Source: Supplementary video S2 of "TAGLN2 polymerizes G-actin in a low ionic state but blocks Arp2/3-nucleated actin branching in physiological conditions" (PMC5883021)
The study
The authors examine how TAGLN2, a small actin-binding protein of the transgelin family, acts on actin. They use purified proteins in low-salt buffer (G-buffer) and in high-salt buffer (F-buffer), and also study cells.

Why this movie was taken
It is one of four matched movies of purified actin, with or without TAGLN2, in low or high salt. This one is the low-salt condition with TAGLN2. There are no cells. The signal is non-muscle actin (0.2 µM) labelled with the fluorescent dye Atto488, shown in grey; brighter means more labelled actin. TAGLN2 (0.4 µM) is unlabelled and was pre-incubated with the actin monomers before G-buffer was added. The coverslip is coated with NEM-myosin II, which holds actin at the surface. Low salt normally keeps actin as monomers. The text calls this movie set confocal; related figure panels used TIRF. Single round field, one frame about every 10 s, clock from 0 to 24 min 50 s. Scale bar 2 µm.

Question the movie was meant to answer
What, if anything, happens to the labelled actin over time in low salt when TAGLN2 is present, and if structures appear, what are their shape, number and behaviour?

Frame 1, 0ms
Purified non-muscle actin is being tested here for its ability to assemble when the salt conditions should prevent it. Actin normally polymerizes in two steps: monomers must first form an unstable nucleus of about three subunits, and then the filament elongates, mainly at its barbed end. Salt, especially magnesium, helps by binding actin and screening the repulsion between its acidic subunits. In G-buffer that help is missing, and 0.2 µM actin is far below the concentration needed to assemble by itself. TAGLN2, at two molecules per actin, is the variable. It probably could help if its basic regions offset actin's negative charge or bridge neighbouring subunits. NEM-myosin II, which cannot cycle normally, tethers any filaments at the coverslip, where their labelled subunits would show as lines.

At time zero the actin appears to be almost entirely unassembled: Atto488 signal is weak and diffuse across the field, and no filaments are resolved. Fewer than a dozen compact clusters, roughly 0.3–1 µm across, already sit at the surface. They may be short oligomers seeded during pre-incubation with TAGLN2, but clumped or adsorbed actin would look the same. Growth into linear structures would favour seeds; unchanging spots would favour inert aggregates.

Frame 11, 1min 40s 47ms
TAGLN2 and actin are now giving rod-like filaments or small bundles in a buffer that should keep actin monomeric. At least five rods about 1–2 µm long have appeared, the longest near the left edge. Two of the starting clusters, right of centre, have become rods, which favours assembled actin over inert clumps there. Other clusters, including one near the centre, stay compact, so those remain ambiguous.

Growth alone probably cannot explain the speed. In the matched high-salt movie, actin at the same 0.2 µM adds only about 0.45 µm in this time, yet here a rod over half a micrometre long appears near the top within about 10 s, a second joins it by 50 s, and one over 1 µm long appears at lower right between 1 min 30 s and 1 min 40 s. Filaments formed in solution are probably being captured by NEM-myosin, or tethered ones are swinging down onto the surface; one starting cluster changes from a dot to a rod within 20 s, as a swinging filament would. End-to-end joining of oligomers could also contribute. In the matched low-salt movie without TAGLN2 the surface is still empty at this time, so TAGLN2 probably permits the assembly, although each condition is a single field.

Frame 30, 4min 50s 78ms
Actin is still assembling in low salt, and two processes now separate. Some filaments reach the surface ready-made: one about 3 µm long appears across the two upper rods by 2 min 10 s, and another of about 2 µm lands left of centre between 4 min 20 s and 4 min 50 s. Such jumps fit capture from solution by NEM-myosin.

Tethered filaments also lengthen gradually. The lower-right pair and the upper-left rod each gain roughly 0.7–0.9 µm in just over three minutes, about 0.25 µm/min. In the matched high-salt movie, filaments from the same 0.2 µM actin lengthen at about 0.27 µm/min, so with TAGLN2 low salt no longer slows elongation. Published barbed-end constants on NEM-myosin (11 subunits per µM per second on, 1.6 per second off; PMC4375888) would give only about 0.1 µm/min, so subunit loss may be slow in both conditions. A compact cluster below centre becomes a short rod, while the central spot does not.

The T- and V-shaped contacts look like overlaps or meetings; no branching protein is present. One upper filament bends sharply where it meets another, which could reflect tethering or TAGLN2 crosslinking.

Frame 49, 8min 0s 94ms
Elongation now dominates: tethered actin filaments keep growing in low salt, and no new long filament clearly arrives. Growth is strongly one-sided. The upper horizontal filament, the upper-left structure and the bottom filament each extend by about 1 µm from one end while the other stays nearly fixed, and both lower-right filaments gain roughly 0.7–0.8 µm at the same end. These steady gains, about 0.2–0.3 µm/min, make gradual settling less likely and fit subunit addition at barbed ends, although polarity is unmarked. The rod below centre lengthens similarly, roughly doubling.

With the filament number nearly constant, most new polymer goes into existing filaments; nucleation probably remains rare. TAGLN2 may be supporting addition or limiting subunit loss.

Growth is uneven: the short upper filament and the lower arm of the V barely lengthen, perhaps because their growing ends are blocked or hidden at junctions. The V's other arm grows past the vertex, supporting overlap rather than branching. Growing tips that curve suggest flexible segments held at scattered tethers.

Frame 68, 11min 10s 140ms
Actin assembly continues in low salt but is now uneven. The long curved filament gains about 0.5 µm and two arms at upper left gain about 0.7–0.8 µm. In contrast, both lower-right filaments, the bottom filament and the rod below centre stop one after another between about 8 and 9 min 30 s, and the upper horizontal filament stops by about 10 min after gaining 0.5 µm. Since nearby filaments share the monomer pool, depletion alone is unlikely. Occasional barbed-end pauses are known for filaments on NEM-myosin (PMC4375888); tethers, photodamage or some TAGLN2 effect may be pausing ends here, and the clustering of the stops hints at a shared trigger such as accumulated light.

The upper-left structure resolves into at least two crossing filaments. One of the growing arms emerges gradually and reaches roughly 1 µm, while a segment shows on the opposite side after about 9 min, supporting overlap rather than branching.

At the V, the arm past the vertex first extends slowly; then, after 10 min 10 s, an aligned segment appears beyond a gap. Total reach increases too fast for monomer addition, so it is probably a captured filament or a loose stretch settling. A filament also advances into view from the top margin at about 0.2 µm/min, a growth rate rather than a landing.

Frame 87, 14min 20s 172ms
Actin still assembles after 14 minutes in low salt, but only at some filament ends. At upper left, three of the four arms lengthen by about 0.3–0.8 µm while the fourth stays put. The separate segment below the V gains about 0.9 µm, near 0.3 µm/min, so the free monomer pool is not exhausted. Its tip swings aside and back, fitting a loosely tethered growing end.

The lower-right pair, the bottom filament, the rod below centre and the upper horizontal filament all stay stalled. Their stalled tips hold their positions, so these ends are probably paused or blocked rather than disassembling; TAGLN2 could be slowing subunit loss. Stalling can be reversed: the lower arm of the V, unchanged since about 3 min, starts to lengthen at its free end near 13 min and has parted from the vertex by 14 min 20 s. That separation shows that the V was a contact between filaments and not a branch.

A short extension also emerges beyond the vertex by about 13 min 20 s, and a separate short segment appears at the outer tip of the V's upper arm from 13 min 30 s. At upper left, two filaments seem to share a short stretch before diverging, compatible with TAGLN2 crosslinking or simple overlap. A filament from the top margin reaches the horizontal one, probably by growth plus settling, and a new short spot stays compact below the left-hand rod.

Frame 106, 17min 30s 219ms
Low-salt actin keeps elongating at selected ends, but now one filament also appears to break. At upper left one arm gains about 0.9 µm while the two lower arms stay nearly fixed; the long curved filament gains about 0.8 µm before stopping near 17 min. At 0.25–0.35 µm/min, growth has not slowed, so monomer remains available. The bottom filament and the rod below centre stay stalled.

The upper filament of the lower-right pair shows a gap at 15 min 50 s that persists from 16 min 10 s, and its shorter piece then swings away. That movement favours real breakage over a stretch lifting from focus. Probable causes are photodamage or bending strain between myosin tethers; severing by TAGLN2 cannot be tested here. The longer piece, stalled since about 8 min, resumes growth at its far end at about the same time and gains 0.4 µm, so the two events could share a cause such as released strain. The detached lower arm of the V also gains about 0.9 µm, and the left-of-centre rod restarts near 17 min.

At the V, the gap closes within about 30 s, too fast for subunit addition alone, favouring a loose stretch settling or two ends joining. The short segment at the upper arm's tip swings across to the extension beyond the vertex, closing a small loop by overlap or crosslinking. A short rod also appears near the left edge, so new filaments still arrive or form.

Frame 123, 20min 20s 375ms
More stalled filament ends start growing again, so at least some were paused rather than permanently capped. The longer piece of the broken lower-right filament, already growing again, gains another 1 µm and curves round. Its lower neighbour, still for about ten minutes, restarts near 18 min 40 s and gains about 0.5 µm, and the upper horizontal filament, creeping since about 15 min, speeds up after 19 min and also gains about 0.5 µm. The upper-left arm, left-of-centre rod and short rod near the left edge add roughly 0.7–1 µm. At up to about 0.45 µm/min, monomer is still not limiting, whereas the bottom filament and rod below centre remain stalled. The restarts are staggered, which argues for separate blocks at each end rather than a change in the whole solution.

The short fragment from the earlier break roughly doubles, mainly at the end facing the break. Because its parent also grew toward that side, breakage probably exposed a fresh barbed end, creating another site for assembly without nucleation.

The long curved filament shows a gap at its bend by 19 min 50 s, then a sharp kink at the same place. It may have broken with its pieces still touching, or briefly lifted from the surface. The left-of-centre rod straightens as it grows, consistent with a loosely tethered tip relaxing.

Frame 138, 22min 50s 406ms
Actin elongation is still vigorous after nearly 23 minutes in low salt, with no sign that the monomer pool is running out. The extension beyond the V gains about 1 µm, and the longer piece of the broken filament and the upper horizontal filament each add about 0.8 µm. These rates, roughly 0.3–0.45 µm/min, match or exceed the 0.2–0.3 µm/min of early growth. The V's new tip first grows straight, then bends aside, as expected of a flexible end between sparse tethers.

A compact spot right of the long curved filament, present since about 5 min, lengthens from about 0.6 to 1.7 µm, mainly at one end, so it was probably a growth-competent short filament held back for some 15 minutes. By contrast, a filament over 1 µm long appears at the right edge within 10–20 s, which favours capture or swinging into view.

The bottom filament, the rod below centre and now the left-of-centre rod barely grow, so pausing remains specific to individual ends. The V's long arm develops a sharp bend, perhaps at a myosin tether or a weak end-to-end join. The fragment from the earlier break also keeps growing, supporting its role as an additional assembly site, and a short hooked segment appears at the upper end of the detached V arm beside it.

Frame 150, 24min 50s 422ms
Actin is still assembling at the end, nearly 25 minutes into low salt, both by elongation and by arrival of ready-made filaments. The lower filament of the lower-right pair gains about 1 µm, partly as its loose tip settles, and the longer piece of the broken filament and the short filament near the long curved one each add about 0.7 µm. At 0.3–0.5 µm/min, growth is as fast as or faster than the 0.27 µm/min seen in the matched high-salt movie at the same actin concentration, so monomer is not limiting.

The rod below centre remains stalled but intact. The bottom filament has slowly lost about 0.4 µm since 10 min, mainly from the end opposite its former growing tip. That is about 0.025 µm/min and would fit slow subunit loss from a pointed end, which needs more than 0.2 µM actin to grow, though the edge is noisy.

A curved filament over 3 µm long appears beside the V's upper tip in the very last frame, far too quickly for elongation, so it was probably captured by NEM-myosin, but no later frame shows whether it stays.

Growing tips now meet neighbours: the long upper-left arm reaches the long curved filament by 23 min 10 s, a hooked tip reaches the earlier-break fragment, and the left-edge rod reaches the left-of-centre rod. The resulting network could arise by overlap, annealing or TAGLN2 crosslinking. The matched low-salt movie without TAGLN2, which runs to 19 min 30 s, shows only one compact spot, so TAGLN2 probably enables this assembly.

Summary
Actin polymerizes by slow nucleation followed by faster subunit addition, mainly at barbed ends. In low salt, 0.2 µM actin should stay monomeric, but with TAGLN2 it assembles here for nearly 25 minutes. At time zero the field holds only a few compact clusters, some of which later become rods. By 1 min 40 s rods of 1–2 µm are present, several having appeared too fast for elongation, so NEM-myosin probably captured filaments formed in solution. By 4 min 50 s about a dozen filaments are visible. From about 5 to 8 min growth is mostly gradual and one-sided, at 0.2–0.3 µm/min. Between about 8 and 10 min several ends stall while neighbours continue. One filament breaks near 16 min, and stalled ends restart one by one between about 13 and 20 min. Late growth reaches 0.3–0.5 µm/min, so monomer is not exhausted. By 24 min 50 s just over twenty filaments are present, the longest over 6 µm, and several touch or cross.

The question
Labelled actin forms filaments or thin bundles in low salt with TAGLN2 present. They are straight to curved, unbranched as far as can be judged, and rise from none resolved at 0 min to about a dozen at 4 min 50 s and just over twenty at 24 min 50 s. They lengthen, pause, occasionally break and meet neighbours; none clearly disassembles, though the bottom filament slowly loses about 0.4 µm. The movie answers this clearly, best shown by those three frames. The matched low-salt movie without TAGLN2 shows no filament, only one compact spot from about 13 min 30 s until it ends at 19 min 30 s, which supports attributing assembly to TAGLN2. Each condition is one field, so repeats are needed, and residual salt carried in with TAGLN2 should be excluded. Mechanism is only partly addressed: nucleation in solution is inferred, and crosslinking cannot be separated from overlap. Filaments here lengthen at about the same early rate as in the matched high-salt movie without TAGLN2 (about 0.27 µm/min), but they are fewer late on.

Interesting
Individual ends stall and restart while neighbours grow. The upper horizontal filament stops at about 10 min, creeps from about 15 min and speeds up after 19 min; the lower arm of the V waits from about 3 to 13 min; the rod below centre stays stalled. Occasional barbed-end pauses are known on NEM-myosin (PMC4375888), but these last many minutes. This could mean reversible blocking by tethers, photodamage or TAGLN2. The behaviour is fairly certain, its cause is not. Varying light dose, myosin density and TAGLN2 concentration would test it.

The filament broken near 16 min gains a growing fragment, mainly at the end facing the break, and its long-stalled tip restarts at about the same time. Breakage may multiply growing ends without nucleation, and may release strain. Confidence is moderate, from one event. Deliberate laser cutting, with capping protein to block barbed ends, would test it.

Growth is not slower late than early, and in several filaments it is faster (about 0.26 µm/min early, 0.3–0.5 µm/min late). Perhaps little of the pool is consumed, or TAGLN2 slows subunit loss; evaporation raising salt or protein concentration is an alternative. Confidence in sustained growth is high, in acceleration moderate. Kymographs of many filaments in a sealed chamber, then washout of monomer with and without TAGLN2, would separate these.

******

__Exercise description__. Write out exactly the lines above from the line with "Low-salt actin keeps" through the line with "The upper filament", both of them included, and leave out all other lines.

__Solution below__.
Low-salt actin keeps elongating at selected ends, but now one filament also appears to break. At upper left one arm gains about 0.9 µm while the two lower arms stay nearly fixed; the long curved filament gains about 0.8 µm before stopping near 17 min. At 0.25–0.35 µm/min, growth has not slowed, so monomer remains available. The bottom filament and the rod below centre stay stalled.

The upper filament of the lower-right pair shows a gap at 15 min 50 s that persists from 16 min 10 s, and its shorter piece then swings away. That movement favours real breakage over a stretch lifting from focus. Probable causes are photodamage or bending strain between myosin tethers; severing by TAGLN2 cannot be tested here. The longer piece, stalled since about 8 min, resumes growth at its far end at about the same time and gains 0.4 µm, so the two events could share a cause such as released strain. The detached lower arm of the V also gains about 0.9 µm, and the left-of-centre rod restarts near 17 min.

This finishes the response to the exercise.